Could you set down exactly the lines of the data below, starting at the one that holds "Why this movie was taken" and ending at the one that holds "Continued from: Frame 230, 22.9 s", both included, and only those?
········
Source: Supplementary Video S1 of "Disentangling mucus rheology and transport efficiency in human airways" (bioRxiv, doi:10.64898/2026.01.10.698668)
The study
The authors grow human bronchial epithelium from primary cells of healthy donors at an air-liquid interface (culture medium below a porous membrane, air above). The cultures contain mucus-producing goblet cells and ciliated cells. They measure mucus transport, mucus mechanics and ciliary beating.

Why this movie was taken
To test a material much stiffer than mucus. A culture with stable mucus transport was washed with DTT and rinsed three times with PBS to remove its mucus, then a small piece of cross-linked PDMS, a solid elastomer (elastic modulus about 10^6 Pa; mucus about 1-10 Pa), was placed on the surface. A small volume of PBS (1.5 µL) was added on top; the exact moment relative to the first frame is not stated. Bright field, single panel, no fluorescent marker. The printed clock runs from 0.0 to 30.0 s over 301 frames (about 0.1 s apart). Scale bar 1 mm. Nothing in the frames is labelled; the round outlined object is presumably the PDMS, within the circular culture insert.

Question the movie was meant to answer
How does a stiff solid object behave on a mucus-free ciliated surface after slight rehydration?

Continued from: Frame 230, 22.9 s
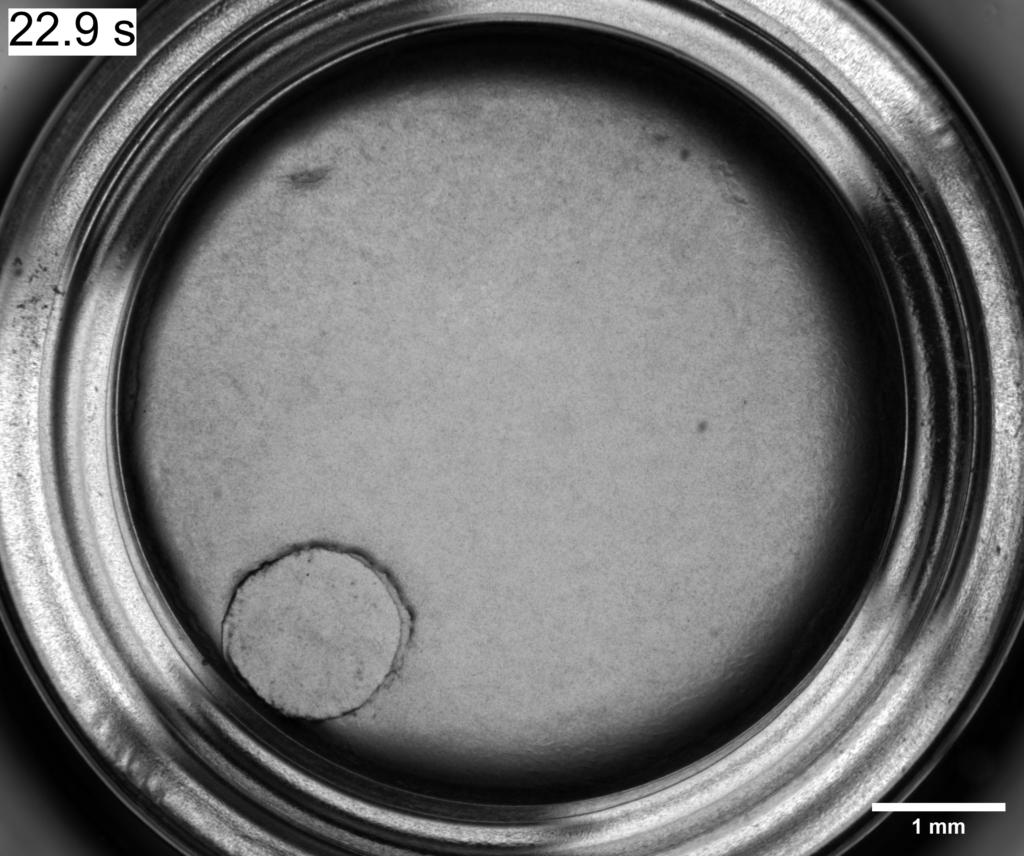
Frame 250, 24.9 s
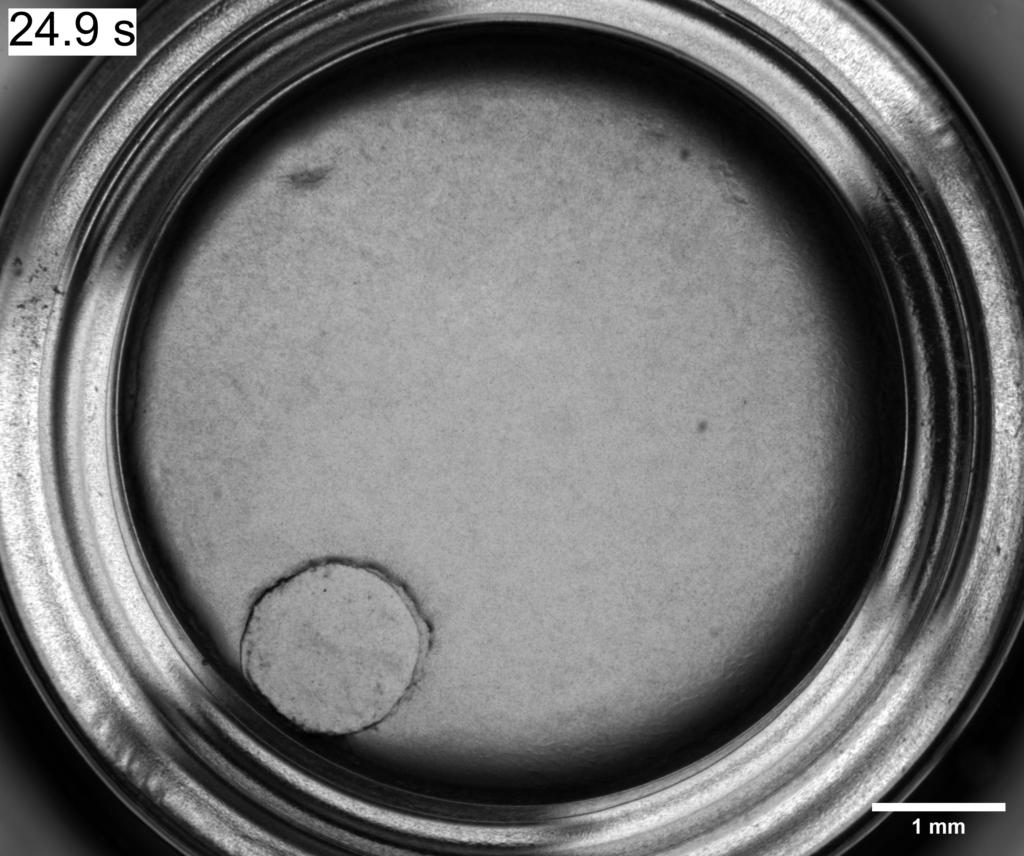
The epithelium keeps driving the PDMS disc counterclockwise along the wall, and the slowing I described has not continued. The disc slides about 0.18 mm in 2.0 s, near 90 µm/s against 75 before, in fairly even steps without a stall. The earlier slowing was therefore probably local, as contact drag or ciliary push varied from place to place, rather than progressive drying or exhaustion of the drive.

Its centre keeps its distance from the insert's centre, and its specks and rim knot keep their orientation to within a degree or two. Since about 19 s it has slid roughly 0.5 mm, over which slip-free rolling would have turned it by some 45° clockwise. A lubricated contact therefore still fits, with ciliary torque perhaps cancelled by wall drag.

Specks in the surface liquid still circle the off-centre core counterclockwise, near 600 µm/s well away from it and about 200 µm/s close in. Liquid thus still streams in the disc's direction along the margin. The movie cannot say how much of the push comes through that liquid and how much from ciliary contact beneath the disc.

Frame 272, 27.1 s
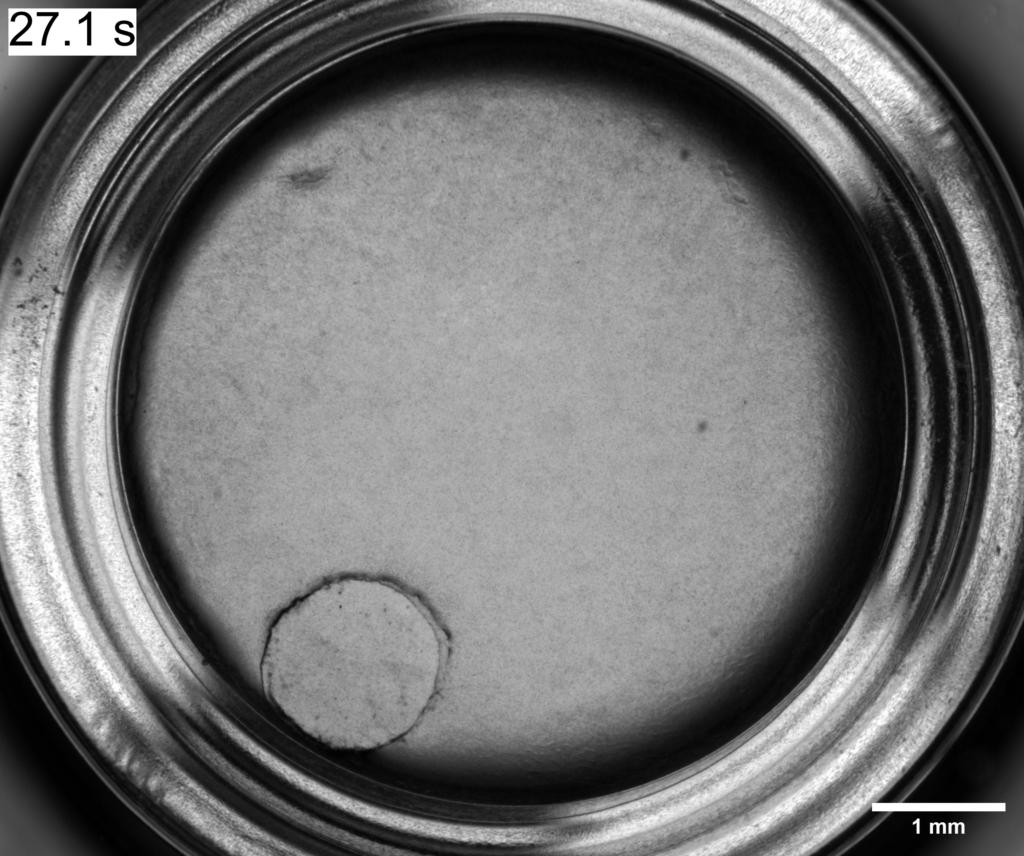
The epithelium keeps driving the PDMS disc along the wall at an almost unchanged pace, but its counterclockwise torque may no longer be fully cancelled. The disc slides about 0.19 mm in 2.2 s, near 90 µm/s in fairly even steps, with its centre still at the same distance from the insert's centre. This supports my view that the earlier slowing was local.

Its top speck and rim knot turn together by about 4–5° counterclockwise, gradually but above measurement error. The wall-facing flank therefore crosses the cells near 110 µm/s and the inner flank near 65. Rolling along the wall would give the opposite spin, so wall grip has probably eased a little, or beating beneath the outer flank is stronger here.

The disc also travels about 5° around the insert, so it nearly keeps the same face to the wall, as an object carried by a counterclockwise stream would. That stream is visible: specks in the margin liquid run counterclockwise at about 400 µm/s, four to five times faster than the disc. Cilia probably drive it, and the slower disc must still be restrained by the wall or the cells beneath.

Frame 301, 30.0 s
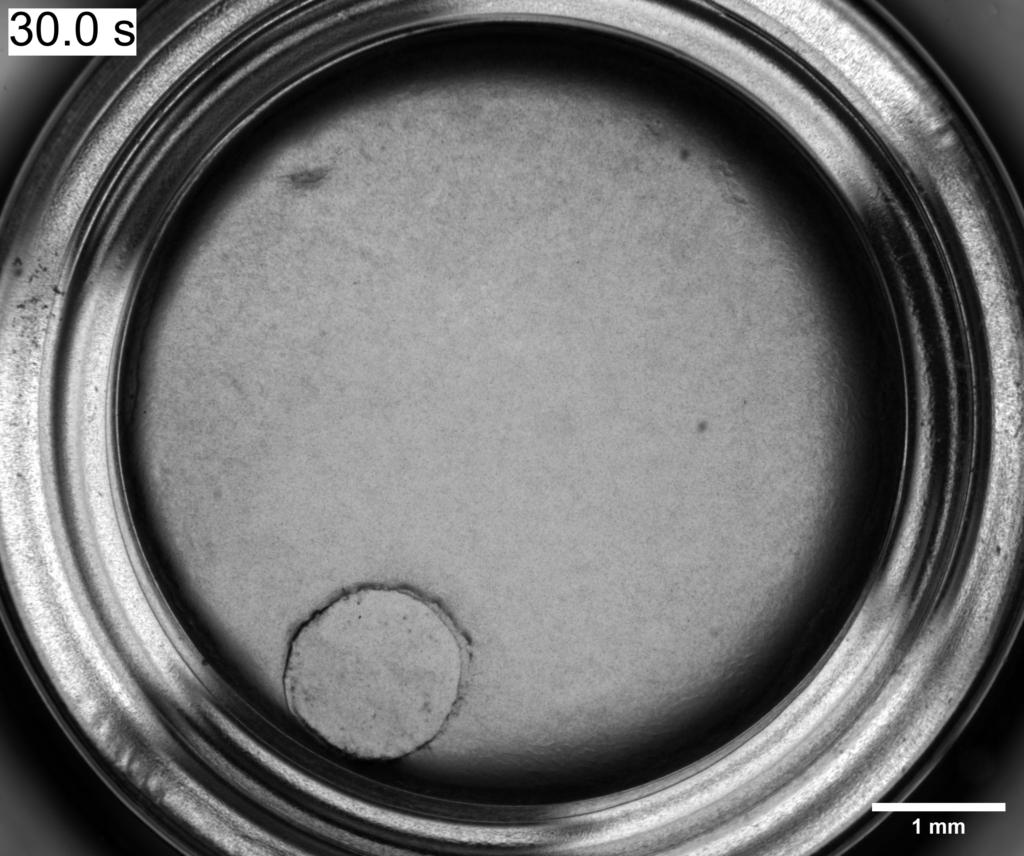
The epithelium still pushes the PDMS disc counterclockwise along the wall, but the disc is slower again. It slides about 0.18 mm in 2.9 s, near 60 µm/s against 90 before, in small, even steps without a stall. The earlier dip recovered, so this may be another patch of higher contact drag or weaker beating. Specks in the liquid away from the core run at about 530 µm/s, against roughly 640 at 19 s, so the swirl itself may also be fading slightly, though different specks were followed.

The disc's top speck and rim knot turn by another 2–3° counterclockwise, less than its 5° travel around the insert. Together with the previous turn this makes about 7°, so the small spin is probably real, and transport is slightly faster at the wall-facing flank.

Over 30 s the disc has covered about 4.3 mm with no visible change of shape. A rehydrated, washed surface can thus carry a stiff solid, so transport does not require a mucus-soft cargo. Liquid circulates over the whole sheet in the same sense, for far longer than a leftover PBS flow could last, so sustained ciliary beating is the likeliest motor. Without resolved cilia or a ciliary block, direct contact and push through the liquid cannot be separated.

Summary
Ciliated cells in a confluent airway epithelium normally push a soft mucin gel that goblet cells secrete. Here that gel had been washed off, and a rigid PDMS disc about 1.3 mm across took its place. A stiff body cannot deform under thousands of separate pushes, so it sums them into travel and spin.

Faint specks in the surface liquid show a counterclockwise swirl over the whole insert from start to end. Its core lies well off-centre, and the liquid runs at about 200 µm/s near the core and 500–750 µm/s farther out. The disc followed this swirl more slowly, crossing the sheet at 150–190 µm/s. It turned counterclockwise at first, stopped turning by about 8 s, turned back about 7° by 12 s, then spun counterclockwise again. At 17–18 s it reached 210–225 µm/s beside the wall. By 19.1 s outward motion had stopped, and it slid counterclockwise along the edge at 60–105 µm/s until 30.0 s.

In all it travelled about 4.3 mm and turned a net 115° or so without visible change of shape. Sustained ciliary beating is the likeliest motor, acting by tip contact or through the liquid, although cilia were not resolved.

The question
The movie answers it largely. After slight rehydration, a stiff solid on this washed surface is not stuck: it is carried continuously as one rigid body, in the direction of the swirl beneath and around it. The frames at 0.0, 9.2 and 15.5 s show it crossing the sheet, and those at 19.1 and 30.0 s show slower sliding along the wall. Transport therefore does not require a mucus-soft cargo.

The circling liquid is unlikely to be left over from adding PBS, because a film tens of micrometres deep would stop within milliseconds. In other washed cultures, similar bead swirls lie over circularly ordered cilia (PMC5799192). Still, no ciliary block is shown, so the motor is inferred. The movie does not show that PBS is necessary, because there is no sequence before PBS was added, and the specks show that some debris or mucus fragments may remain.

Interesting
1. The disc follows an off-centre counterclockwise swirl but at about a third of the outer liquid's speed. The swirl is certain; why the disc lags is not. It may average over the slow core, or drag on the cilia beneath. Discs of several sizes, and beads tracked at different depths, would separate these.

2. The spin vanishes and briefly reverses in mid-path, although the liquid beside the disc still favours counterclockwise turning. I am fairly sure of the reversal, less of its cause; cilia or grip beneath the disc probably oppose the liquid there. Replacing the same disc at new orientations, and mapping beat direction beneath it, would separate tissue patterns from a ragged rim.

3. At the wall the disc's speed halves while liquid elsewhere still runs at about 600 µm/s, so the braking is mainly local. It slides instead of rolling, suggesting a lubricated contact. Sliding is certain, but the force balance is a guess. Side-view imaging of the film and different PBS volumes could test it.
········
## SOLUTION:
Why this movie was taken
To test a material much stiffer than mucus. A culture with stable mucus transport was washed with DTT and rinsed three times with PBS to remove its mucus, then a small piece of cross-linked PDMS, a solid elastomer (elastic modulus about 10^6 Pa; mucus about 1-10 Pa), was placed on the surface. A small volume of PBS (1.5 µL) was added on top; the exact moment relative to the first frame is not stated. Bright field, single panel, no fluorescent marker. The printed clock runs from 0.0 to 30.0 s over 301 frames (about 0.1 s apart). Scale bar 1 mm. Nothing in the frames is labelled; the round outlined object is presumably the PDMS, within the circular culture insert.

Question the movie was meant to answer
How does a stiff solid object behave on a mucus-free ciliated surface after slight rehydration?

Continued from: Frame 230, 22.9 s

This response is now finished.